EXERCISE DESCRIPTION:
Exact retyping of the data: please keep every word and drop each picture.

RECORD EXCERPTS:
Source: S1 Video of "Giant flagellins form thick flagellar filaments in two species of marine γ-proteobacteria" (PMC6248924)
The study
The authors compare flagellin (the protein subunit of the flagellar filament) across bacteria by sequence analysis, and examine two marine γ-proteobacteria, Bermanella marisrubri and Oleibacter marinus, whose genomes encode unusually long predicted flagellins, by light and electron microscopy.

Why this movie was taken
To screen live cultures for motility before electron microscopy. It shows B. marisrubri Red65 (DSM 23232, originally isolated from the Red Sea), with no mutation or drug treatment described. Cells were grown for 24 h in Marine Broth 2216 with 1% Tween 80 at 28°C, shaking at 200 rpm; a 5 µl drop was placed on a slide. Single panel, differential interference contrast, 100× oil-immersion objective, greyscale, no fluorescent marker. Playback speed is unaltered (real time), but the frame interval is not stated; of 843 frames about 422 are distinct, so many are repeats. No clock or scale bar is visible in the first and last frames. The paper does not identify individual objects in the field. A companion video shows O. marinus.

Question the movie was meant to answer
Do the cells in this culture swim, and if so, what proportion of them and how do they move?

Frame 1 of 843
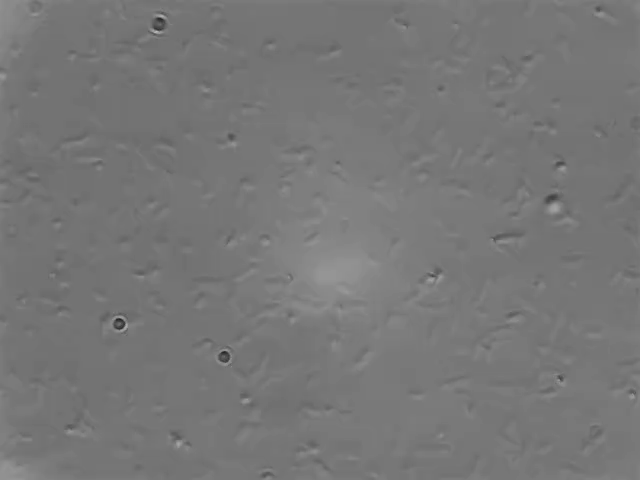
This is a suspension of *Bermanella marisrubri*, a marine bacterium whose cells would swim by turning flagella. In bacteria generally, an ion-driven motor in the cell envelope rotates a hook and a long helical filament built from thousands of flagellin subunits, pushing the cell through water that, at this scale, stops it almost as soon as thrust ends (PMC10866024). The conserved ends of flagellin pack into the filament core, while extra length in large flagellins usually lies in the variable central part exposed on the surface. The movie asks whether cells carrying such long flagellin genes can still swim, and how many do. A filament about 20 nm thick is too faint for DIC, so cell movement must stand in for it.

The culture is dense and mostly dispersed: over a hundred short and elongated rods, some apparently curved, lie in many orientations with no shared alignment, and a few sit close together, perhaps as pairs or small clumps. Many are faint because they lie out of focus, so cells occupy several depths of the drop. The small ringed bodies are not cells: they sit at almost the same places in the companion *O. marinus* video, so they are marks in the optics. The large ringed body is absent there and probably lies on this slide. One frame cannot separate swimmers from drifting or attached cells; directed paths that differ between neighbours would show active swimming.

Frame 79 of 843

OUTPUT FOR THIS TASK:
Source: S1 Video of "Giant flagellins form thick flagellar filaments in two species of marine γ-proteobacteria" (PMC6248924)
The study
The authors compare flagellin (the protein subunit of the flagellar filament) across bacteria by sequence analysis, and examine two marine γ-proteobacteria, Bermanella marisrubri and Oleibacter marinus, whose genomes encode unusually long predicted flagellins, by light and electron microscopy.

Why this movie was taken
To screen live cultures for motility before electron microscopy. It shows B. marisrubri Red65 (DSM 23232, originally isolated from the Red Sea), with no mutation or drug treatment described. Cells were grown for 24 h in Marine Broth 2216 with 1% Tween 80 at 28°C, shaking at 200 rpm; a 5 µl drop was placed on a slide. Single panel, differential interference contrast, 100× oil-immersion objective, greyscale, no fluorescent marker. Playback speed is unaltered (real time), but the frame interval is not stated; of 843 frames about 422 are distinct, so many are repeats. No clock or scale bar is visible in the first and last frames. The paper does not identify individual objects in the field. A companion video shows O. marinus.

Question the movie was meant to answer
Do the cells in this culture swim, and if so, what proportion of them and how do they move?

Frame 1 of 843
This is a suspension of *Bermanella marisrubri*, a marine bacterium whose cells would swim by turning flagella. In bacteria generally, an ion-driven motor in the cell envelope rotates a hook and a long helical filament built from thousands of flagellin subunits, pushing the cell through water that, at this scale, stops it almost as soon as thrust ends (PMC10866024). The conserved ends of flagellin pack into the filament core, while extra length in large flagellins usually lies in the variable central part exposed on the surface. The movie asks whether cells carrying such long flagellin genes can still swim, and how many do. A filament about 20 nm thick is too faint for DIC, so cell movement must stand in for it.

The culture is dense and mostly dispersed: over a hundred short and elongated rods, some apparently curved, lie in many orientations with no shared alignment, and a few sit close together, perhaps as pairs or small clumps. Many are faint because they lie out of focus, so cells occupy several depths of the drop. The small ringed bodies are not cells: they sit at almost the same places in the companion *O. marinus* video, so they are marks in the optics. The large ringed body is absent there and probably lies on this slide. One frame cannot separate swimmers from drifting or attached cells; directed paths that differ between neighbours would show active swimming.

Frame 79 of 843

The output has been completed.